§ Task item
Reproduce precisely the lines of the listing below, starting with the line that contains "The authors set" and stopping after the line that contains "Continued from: Frame 195, 106.7 h"; include nothing else.

§ The data
########

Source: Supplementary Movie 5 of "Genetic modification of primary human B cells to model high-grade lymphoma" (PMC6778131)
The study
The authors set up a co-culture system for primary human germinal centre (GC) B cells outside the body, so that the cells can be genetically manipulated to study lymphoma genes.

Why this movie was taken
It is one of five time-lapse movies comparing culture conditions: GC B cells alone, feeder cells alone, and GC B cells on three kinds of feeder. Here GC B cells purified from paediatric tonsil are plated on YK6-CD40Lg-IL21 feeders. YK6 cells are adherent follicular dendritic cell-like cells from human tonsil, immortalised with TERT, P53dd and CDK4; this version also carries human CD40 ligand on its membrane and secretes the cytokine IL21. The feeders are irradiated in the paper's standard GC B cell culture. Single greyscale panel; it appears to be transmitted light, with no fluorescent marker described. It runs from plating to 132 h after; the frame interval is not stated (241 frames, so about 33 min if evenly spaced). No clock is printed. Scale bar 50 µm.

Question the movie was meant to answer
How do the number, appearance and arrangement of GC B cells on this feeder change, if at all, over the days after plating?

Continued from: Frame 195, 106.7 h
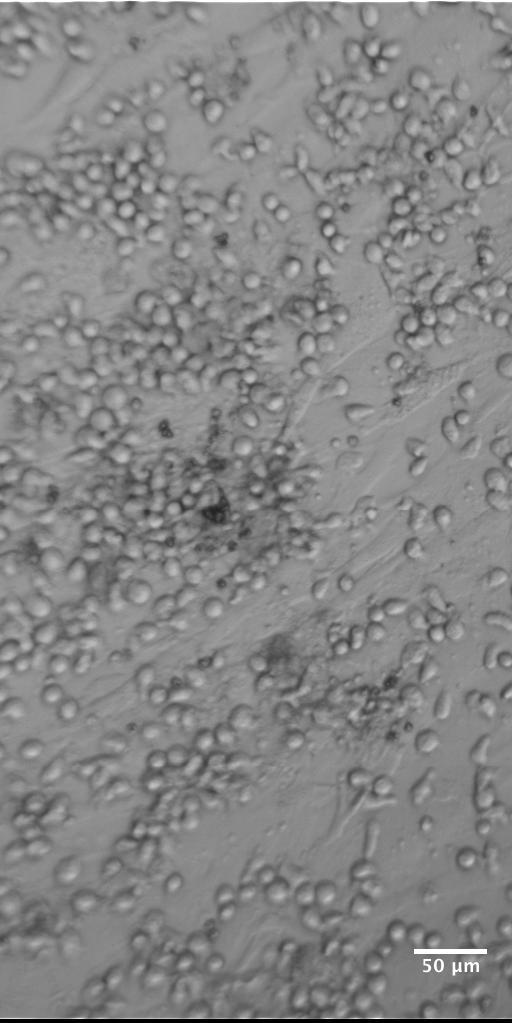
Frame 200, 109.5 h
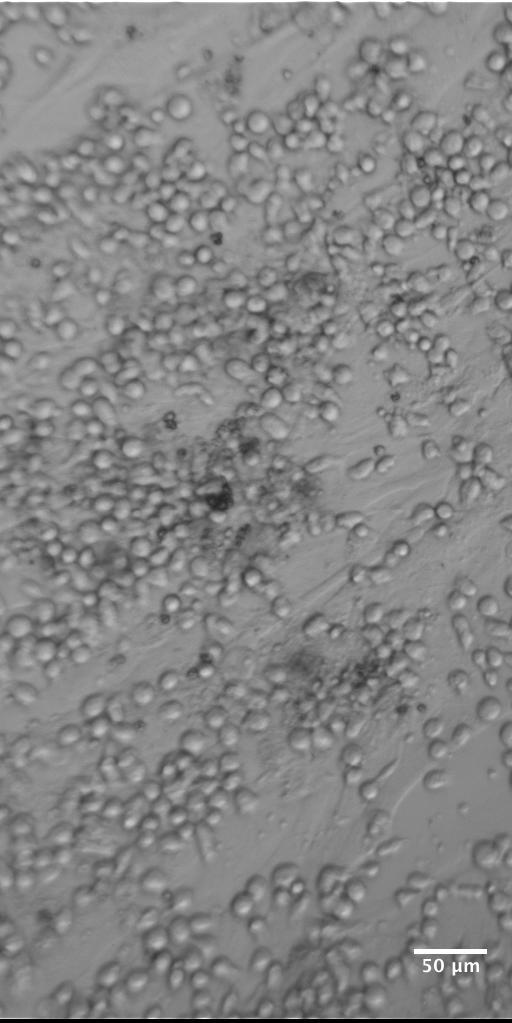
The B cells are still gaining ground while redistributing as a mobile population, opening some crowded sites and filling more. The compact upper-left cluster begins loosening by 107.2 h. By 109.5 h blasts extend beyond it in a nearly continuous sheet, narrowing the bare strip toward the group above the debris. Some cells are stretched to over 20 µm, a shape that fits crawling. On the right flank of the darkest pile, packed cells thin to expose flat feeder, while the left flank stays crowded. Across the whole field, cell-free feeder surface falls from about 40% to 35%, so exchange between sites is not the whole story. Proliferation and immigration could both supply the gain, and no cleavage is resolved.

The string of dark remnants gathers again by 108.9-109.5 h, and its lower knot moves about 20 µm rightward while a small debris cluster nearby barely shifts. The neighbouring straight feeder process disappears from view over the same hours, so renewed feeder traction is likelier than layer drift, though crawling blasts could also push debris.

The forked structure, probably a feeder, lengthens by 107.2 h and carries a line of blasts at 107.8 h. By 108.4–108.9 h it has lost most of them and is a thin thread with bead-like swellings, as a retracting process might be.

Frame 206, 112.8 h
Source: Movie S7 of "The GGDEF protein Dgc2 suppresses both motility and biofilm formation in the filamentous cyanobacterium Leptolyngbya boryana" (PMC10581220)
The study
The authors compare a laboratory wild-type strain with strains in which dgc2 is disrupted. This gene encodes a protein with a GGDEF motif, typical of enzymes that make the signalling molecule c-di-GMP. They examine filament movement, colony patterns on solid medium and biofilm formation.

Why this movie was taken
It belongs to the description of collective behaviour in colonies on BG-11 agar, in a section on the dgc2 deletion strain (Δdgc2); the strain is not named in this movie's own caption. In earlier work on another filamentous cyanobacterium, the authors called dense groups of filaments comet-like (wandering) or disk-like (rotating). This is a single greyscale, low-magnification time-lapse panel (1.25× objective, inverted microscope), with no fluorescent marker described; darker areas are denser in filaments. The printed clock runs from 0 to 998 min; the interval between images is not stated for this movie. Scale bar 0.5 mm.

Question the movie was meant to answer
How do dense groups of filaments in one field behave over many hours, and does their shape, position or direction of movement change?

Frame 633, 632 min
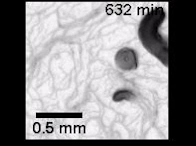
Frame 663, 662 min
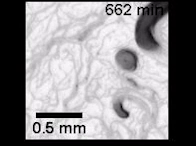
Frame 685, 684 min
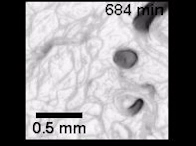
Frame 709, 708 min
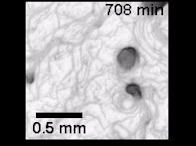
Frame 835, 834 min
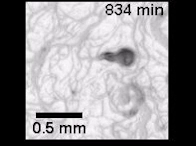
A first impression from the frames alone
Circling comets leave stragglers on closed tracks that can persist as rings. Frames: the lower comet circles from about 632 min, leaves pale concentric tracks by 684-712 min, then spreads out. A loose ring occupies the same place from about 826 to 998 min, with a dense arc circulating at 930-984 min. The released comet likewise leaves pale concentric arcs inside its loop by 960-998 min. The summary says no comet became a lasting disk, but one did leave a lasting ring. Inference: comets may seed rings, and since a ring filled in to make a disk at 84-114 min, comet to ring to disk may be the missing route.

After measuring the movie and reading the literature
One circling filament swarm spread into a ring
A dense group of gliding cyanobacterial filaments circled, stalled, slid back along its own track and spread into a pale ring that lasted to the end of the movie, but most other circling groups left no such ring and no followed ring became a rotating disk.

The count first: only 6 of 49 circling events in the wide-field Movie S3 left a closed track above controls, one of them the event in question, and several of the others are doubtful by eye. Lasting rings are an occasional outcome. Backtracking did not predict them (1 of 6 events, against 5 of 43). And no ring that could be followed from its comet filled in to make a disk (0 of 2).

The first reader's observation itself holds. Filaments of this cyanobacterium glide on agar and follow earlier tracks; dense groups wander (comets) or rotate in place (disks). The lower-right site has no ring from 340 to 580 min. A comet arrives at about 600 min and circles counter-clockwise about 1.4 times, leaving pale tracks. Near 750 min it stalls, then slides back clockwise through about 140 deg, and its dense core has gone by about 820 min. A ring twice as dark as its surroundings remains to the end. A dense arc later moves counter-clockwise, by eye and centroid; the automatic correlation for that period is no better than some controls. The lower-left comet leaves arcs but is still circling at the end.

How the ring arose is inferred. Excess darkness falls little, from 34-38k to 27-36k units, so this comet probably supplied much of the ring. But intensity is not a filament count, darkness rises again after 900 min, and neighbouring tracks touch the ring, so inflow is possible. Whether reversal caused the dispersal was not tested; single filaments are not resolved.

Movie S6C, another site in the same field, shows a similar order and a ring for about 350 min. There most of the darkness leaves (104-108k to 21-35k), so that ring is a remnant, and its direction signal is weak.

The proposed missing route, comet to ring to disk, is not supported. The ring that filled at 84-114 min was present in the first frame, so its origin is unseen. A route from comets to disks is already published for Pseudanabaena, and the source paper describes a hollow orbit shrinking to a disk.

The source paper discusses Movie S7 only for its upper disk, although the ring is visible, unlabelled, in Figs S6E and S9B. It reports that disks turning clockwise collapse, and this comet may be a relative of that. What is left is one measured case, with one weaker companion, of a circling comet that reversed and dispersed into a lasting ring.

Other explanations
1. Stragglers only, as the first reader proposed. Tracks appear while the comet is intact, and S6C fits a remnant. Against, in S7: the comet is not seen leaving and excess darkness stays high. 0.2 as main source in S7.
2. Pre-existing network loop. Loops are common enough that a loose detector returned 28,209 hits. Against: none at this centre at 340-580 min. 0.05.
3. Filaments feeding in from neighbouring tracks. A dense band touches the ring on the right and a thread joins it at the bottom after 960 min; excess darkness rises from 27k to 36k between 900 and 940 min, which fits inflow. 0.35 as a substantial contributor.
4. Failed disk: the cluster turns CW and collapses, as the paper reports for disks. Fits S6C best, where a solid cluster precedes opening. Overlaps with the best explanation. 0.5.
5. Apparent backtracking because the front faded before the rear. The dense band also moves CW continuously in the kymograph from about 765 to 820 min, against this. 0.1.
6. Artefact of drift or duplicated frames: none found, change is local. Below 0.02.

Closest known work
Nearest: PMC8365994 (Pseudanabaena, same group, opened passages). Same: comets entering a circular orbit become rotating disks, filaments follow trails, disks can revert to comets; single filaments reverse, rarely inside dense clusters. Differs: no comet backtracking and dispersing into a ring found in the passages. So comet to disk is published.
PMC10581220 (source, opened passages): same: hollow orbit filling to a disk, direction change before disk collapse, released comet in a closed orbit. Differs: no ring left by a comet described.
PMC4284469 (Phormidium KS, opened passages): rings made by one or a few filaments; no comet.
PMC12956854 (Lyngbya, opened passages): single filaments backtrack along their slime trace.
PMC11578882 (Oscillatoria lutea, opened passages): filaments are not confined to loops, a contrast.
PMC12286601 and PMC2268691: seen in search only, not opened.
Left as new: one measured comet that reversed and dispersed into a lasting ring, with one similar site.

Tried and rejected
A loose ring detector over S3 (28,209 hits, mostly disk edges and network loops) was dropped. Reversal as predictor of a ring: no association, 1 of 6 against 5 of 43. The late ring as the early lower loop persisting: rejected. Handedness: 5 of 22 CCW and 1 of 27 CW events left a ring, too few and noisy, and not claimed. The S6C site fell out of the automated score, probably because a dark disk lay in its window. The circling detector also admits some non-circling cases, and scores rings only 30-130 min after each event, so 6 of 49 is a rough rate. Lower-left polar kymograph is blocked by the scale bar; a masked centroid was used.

########

§ Finished exercise
The authors set up a co-culture system for primary human germinal centre (GC) B cells outside the body, so that the cells can be genetically manipulated to study lymphoma genes.

Why this movie was taken
It is one of five time-lapse movies comparing culture conditions: GC B cells alone, feeder cells alone, and GC B cells on three kinds of feeder. Here GC B cells purified from paediatric tonsil are plated on YK6-CD40Lg-IL21 feeders. YK6 cells are adherent follicular dendritic cell-like cells from human tonsil, immortalised with TERT, P53dd and CDK4; this version also carries human CD40 ligand on its membrane and secretes the cytokine IL21. The feeders are irradiated in the paper's standard GC B cell culture. Single greyscale panel; it appears to be transmitted light, with no fluorescent marker described. It runs from plating to 132 h after; the frame interval is not stated (241 frames, so about 33 min if evenly spaced). No clock is printed. Scale bar 50 µm.

Question the movie was meant to answer
How do the number, appearance and arrangement of GC B cells on this feeder change, if at all, over the days after plating?

Continued from: Frame 195, 106.7 h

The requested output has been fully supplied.